====== RECORDS FOR PROCESSING

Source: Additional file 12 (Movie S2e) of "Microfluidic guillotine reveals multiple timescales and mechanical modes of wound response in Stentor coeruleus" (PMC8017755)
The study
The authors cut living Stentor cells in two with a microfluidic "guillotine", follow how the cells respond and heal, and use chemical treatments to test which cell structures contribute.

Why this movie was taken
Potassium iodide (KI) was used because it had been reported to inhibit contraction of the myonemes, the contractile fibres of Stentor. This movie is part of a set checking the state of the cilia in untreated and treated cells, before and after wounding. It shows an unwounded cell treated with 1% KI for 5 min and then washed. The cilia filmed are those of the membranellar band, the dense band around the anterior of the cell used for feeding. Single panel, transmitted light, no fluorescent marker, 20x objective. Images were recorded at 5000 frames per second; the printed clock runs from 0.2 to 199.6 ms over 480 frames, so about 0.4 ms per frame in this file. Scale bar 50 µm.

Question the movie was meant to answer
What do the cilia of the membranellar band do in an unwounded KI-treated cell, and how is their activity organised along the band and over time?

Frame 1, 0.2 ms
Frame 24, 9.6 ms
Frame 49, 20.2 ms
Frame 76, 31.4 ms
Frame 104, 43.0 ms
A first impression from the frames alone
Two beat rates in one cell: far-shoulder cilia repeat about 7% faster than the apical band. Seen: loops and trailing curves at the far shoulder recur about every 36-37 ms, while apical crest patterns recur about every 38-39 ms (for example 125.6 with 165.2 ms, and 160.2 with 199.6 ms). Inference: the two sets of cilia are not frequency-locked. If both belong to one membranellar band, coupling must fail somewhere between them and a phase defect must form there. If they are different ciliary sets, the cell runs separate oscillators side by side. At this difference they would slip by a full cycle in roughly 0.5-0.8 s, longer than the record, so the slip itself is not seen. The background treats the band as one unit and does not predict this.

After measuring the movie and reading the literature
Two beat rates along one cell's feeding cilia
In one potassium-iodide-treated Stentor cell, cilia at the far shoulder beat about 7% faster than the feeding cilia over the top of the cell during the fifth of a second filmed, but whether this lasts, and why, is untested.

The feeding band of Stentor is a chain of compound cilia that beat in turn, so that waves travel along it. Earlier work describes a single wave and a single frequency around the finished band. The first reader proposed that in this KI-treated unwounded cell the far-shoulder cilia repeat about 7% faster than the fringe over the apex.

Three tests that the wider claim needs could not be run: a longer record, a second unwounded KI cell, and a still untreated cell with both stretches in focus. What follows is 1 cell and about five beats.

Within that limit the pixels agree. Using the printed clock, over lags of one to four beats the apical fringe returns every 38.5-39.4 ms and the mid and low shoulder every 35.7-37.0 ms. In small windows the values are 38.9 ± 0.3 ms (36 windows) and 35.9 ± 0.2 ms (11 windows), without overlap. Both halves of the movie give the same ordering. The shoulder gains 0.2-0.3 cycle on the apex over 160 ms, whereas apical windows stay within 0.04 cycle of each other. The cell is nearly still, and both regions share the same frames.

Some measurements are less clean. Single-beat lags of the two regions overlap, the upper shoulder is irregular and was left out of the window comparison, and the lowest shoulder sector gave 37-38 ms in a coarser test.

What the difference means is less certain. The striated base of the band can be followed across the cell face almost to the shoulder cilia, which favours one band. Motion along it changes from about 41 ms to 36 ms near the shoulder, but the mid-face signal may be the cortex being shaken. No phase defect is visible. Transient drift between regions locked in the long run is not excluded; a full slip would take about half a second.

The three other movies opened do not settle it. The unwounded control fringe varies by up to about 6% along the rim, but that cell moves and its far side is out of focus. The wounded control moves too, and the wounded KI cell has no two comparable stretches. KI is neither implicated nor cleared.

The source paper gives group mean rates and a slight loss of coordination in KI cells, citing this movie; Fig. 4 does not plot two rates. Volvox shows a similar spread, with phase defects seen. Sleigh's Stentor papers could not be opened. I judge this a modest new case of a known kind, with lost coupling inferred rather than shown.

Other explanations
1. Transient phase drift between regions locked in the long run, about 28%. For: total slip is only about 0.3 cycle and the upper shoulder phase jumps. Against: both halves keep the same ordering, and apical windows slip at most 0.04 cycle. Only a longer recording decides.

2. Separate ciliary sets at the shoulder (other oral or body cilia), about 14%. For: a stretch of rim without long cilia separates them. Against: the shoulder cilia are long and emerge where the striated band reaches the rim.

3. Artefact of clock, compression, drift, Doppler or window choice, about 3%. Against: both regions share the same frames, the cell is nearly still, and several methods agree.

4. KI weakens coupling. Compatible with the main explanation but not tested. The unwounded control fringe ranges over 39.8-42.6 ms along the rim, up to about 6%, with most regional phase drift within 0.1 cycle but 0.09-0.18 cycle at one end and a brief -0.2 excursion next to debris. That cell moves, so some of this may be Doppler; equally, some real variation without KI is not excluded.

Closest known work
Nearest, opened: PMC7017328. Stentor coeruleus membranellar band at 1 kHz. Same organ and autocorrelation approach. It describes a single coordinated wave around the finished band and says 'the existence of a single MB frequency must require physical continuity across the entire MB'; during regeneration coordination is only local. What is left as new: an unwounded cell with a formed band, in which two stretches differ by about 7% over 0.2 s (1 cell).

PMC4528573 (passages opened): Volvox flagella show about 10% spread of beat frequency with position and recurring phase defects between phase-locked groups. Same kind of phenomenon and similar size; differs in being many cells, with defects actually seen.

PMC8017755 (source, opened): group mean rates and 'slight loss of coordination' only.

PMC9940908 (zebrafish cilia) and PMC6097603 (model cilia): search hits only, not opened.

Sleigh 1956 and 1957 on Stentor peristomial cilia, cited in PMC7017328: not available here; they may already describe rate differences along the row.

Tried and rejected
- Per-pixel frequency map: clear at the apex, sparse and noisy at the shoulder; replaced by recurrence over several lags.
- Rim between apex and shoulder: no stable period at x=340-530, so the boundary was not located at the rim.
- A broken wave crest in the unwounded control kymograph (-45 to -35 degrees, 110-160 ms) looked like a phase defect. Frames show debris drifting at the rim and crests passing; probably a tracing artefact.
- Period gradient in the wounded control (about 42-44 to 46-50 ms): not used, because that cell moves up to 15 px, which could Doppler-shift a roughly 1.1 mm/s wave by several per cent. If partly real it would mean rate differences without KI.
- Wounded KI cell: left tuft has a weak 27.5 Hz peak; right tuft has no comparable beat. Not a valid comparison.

============
====== RECORDS FOR PROCESSING

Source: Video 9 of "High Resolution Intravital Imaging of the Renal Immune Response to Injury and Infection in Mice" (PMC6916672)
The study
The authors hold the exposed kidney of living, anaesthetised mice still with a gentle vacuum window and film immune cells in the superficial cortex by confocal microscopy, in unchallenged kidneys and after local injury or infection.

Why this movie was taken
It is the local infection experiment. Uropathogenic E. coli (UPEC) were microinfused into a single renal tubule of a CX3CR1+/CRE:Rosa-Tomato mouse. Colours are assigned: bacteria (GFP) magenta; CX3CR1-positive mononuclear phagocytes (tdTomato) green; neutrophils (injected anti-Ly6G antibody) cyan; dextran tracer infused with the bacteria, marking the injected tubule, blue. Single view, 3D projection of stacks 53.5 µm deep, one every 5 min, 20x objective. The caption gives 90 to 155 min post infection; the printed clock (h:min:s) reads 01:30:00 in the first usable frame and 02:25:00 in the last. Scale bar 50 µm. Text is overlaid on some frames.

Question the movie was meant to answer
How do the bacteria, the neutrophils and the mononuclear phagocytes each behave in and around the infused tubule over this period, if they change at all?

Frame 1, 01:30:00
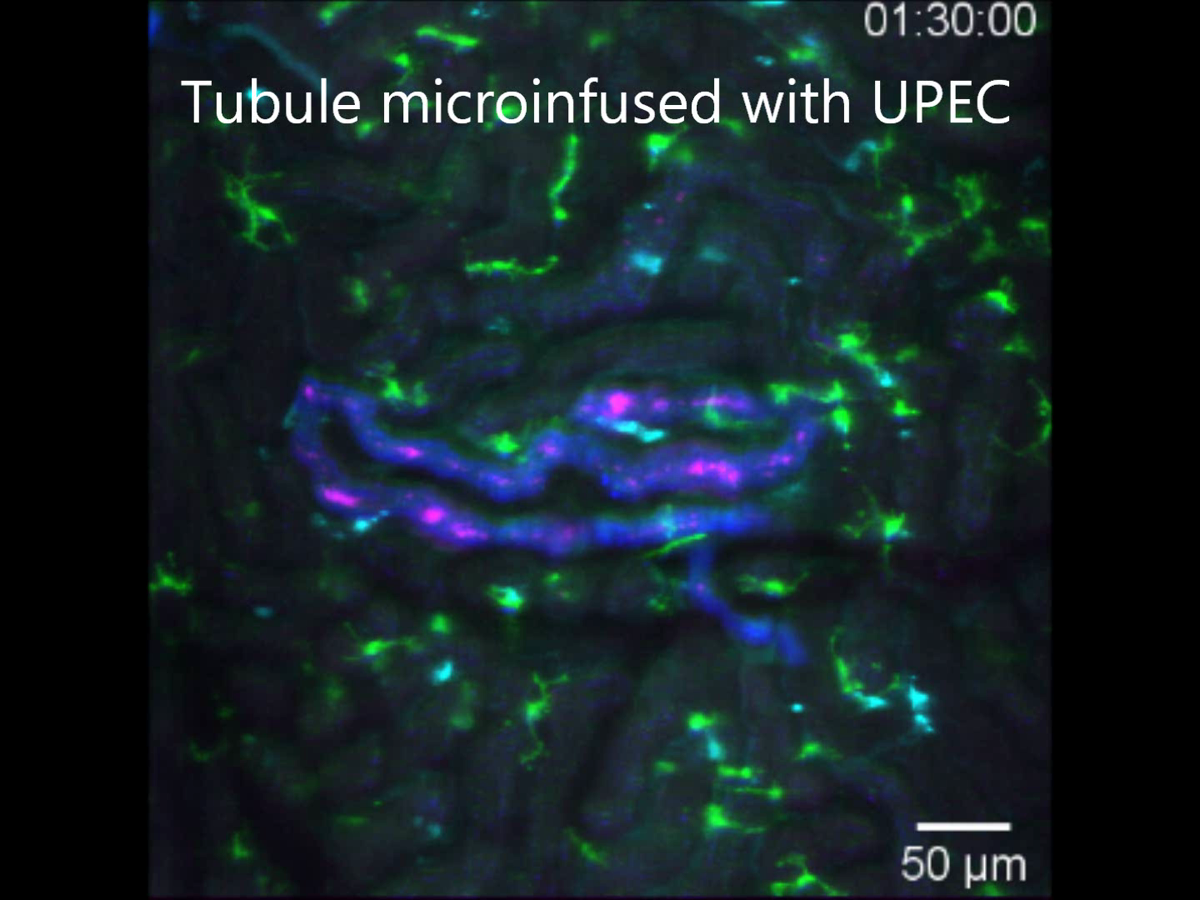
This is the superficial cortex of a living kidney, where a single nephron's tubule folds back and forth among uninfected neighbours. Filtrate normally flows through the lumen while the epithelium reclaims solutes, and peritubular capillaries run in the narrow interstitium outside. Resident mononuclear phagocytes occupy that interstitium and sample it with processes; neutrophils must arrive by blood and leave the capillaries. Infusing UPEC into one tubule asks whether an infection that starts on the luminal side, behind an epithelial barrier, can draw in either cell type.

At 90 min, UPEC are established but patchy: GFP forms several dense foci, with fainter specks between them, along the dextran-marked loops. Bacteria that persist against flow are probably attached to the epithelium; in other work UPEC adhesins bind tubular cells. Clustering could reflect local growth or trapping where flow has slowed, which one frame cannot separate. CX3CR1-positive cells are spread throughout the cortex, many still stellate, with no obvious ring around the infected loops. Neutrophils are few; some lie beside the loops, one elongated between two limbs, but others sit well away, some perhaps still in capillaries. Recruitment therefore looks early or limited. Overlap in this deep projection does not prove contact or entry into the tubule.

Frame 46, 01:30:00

============
====== RECORDS FOR PROCESSING

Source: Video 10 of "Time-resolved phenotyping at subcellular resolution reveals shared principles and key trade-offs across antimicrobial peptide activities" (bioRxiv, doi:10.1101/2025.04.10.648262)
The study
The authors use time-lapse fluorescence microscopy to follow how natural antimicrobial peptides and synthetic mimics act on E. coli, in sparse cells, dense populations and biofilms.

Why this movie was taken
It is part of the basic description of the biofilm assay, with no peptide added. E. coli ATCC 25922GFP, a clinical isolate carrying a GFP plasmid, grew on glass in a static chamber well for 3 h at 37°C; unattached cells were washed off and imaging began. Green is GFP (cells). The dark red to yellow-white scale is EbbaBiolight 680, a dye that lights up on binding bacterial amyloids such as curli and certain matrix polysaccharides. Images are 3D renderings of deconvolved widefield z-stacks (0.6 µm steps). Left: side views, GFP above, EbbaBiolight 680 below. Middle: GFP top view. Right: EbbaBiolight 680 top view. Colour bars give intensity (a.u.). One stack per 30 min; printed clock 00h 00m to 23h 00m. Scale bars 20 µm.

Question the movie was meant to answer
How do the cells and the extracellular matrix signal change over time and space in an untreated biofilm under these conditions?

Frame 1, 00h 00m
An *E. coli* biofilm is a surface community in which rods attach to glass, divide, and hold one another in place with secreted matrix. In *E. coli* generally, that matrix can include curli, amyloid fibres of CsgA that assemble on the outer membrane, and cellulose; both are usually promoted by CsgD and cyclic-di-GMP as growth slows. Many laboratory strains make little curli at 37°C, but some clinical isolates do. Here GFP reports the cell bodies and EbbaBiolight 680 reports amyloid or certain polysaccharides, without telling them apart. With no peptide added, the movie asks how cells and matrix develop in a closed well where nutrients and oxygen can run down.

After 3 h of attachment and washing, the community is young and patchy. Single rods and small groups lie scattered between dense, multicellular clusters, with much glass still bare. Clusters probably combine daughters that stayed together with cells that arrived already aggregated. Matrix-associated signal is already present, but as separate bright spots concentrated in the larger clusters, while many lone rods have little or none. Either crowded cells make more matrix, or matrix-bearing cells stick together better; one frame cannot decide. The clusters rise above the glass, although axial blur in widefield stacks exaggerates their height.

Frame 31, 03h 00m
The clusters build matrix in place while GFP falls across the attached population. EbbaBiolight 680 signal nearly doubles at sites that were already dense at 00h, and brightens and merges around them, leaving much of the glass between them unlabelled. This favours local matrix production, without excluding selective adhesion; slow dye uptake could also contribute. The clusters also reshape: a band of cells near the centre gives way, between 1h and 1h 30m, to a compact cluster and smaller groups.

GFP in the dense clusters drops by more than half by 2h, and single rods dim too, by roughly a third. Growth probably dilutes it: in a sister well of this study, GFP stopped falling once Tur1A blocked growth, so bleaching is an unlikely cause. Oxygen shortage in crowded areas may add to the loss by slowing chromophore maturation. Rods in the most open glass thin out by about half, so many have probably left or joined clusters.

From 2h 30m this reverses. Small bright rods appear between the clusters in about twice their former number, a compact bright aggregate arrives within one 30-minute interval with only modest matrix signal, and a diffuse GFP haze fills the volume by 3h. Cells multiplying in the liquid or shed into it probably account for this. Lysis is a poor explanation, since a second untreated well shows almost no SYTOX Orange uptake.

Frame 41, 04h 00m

============

Look above for the line containing "Source: Additional file" and the line containing "Frame 104, 43.0 ms". Transcribe both, with the lines between them, exactly.

TASK SOLUTION →
Source: Additional file 12 (Movie S2e) of "Microfluidic guillotine reveals multiple timescales and mechanical modes of wound response in Stentor coeruleus" (PMC8017755)
The study
The authors cut living Stentor cells in two with a microfluidic "guillotine", follow how the cells respond and heal, and use chemical treatments to test which cell structures contribute.

Why this movie was taken
Potassium iodide (KI) was used because it had been reported to inhibit contraction of the myonemes, the contractile fibres of Stentor. This movie is part of a set checking the state of the cilia in untreated and treated cells, before and after wounding. It shows an unwounded cell treated with 1% KI for 5 min and then washed. The cilia filmed are those of the membranellar band, the dense band around the anterior of the cell used for feeding. Single panel, transmitted light, no fluorescent marker, 20x objective. Images were recorded at 5000 frames per second; the printed clock runs from 0.2 to 199.6 ms over 480 frames, so about 0.4 ms per frame in this file. Scale bar 50 µm.

Question the movie was meant to answer
What do the cilia of the membranellar band do in an unwounded KI-treated cell, and how is their activity organised along the band and over time?

Frame 1, 0.2 ms
Frame 24, 9.6 ms
Frame 49, 20.2 ms
Frame 76, 31.4 ms
Frame 104, 43.0 ms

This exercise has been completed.